Report only how many lines of the entries below contain the string "study".

[[ Stored data, beginning ]]

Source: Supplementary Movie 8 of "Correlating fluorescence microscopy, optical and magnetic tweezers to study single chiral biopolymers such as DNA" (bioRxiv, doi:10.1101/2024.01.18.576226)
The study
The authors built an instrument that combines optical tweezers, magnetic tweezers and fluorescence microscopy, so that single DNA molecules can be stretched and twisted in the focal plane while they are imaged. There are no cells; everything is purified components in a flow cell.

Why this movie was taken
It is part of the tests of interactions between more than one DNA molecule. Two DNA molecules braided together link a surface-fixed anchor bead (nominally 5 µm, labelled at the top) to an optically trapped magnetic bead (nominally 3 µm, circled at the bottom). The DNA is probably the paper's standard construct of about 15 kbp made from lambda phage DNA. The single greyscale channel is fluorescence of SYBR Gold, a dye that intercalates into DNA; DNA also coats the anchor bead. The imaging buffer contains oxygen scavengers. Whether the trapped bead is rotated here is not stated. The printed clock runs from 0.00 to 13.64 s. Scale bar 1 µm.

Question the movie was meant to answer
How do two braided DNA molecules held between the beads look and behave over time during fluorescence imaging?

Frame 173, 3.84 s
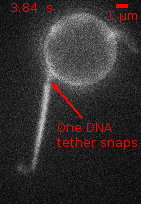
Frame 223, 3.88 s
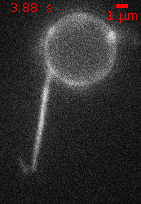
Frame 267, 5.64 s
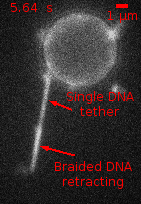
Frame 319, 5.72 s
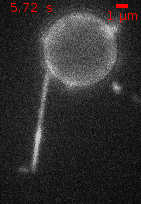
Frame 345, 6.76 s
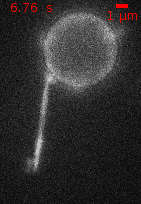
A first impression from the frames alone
The broken helix creeps and pauses along its partner for seconds, whereas the last helix collapses in under half a second. Frames: the boundary between the dim single-helix stretch and the brighter two-helix stretch starts within about 1 µm of the anchor. It peaks near 3 µm/s between 4.12 and 4.76 s, nearly pauses by 5.08 s, reaches about 6.5 µm by 8.04 s, and the helix is a coil only near 11.40 s. The survivor mostly recoils between 12.68 and 13.08 s in the same chamber. Established: a free, tensioned helix of this size should relax within about a tenth of a second. Inference: wrapping adds friction, because the free end must swivel around the survivor to undo each turn. If so, retraction speed could serve as a readout of inter-helix friction and remaining turns. The comparison is imperfect, since tension, slack and entanglement with bead DNA also differed, and there is one event of each kind.

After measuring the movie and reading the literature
A snapped DNA shrinks slowly along its partner
In the one break of this kind that was filmed, a broken DNA in a braid shrank back along the intact DNA over about six seconds, while the last DNA in the same movie took about half a second; friction between the two molecules is a likely but untested cause.

DNA molecules wound together were held between two beads until one broke. The first reader noticed that the broken strand crept back for seconds, whereas the last one collapsed quickly. This is right, for one break of each kind in this movie (1 of 1 slow; 2 of 2 fast when the lone tether of Movie 9 is added).

The test that would settle the cause, an unwound pair with one strand cut at known force, is not among the movies. Turns, force and bead rotation are not given. The cause is therefore inferred.

A kymograph shows one front leaving the anchor at 3.84 s. It peaks at 2.8 µm/s, slows with a time constant of about 2.3 s and reaches 5.9 µm by 8.1 s. Its motion is more uneven than tracking noise on a smooth front allows. The clearest halt is at 6.3-7.1 s; the pause near 5 s is weak.

The signal behaves like one molecule shortening: as the bright part shortens it gets denser, roughly conserving the total until about 6 s, then falling. It compacts along its whole remaining length, and stays about as narrow as the single tether above it. Bead, background and trapped end are steady.

The last tether snaps at about 12.68 s. Its arm swings off the axis and, by eye, halves in roughly 0.3-0.4 s and is mostly gone by 13.1 s. In Movie 9 a lone tether collapses within two sampled frames. The broken strand took 1.9 s for half and 6 s for 85%, so the measured contrast with the survivor is about 5-12 times. A simple model of free DNA gives half in 0.03-0.06 s, 30-60 times faster than the broken strand, but it also misjudges the survivor's early motion, so I do not rest the case on it.

My inference is that the partner adds resistance along the shared length. Winding is the natural source; sticky contacts or low tension remain open. Simple drag laws do not fit, and no swivelling is seen.

A further caution: the line keeps 67-71% of its brightness after the break, where two equal strands would leave 50%. Three molecules or unequal staining would explain this.

The paper shows the retraction in two frames (Fig. 4f) and calls such events entropic; I found no speed or comparison there. The nearest opened work is enzyme-driven unbraiding and DNA-DNA friction in phage capsids. What is left as new is the time course of one broken strand shrinking along its partner.

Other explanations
1. Unwound strands with sticky contacts (dye, residual protein, DNA bridges). For: uneven motion. Against: PBS imaging buffer with no added crosslinker stated. 0.2; not separable from winding without an unbraided pair.
2. Ordinary free recoil beside the partner, with lower tension or more slack in this strand. For: a bright free-end coil would also sweep down, the measured contrast with the survivor is only about 5-12 times, and tension is unknown. Against: the model gives under 0.5 s at 85-95% extension, and the free arm of the survivor leaves the axis. 0.1.
3. Bead rotation winding or unwinding the strand. For: beads are turned at 1 Hz in other experiments. Against: not stated here; a 1 s rhythm was not tested. 0.1.
4. Display, bleaching or focus artefact. Against: steady bead and background, sharp moving edge, signal roughly conserved to about 6 s. 0.02.
5. More than two molecules (can coexist with any of these). For: ratio 0.67-0.71, near 2/3, and faint second arm in frames 545-549. Against: the taut line is lost in one step; unequal staining or a slack strand could also do it. About 0.35.

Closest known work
Nearest opened: PMC3322154. Two SYBR Gold-stained DNAs wound 30 turns by tweezers, unlinked by topoisomerase II in about 8 s bursts; mentions thermal sliding of the DNAs on each other. Same: stained braid shortening over seconds. Differs: both DNAs intact, enzyme-driven. Left as new: the time course of a broken strand shrinking along its partner.
PMC10450192 (opened): exit of phi29 DNA limited by DNA-DNA sliding friction, with pauses, far above hydrodynamic drag. Same kind of cause; differs: packed in a capsid.
PMC12326010 (opened by keyword): quadruple-trap braids with topoisomerase II; my words hit only the reference list.
PMC11482784 / PMC13646288 (not opened; abstracts): braid geometry and torque.
PMC3510455 (not opened; abstract): RecA filament sliding on DNA.

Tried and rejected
Step-fit trackers locked onto brightness gradients before 4.3 s; replaced by a continuity tracker which, before the break, stayed within 0.1-1.15 µm of the anchor. Power-law spreading rejected. A single dragging head rejected as the sole picture, since density also rises at the trapped end. My earlier claim that the survivor was at least 20 times faster is withdrawn: it rested on signal leaving the line, not on arm length. Movie 9 as a second slow event: a blob appears at the anchor before the snap, but no moving front is seen. Not run: 1 Hz periodicity, wider strip for late signal loss, traced arm length of the survivor. Ten searches (17-19, 23-25, 29-31, 34) found no cut-strand retraction along a partner.

[[ Stored data, end ]]

▸ **Response to the task**
2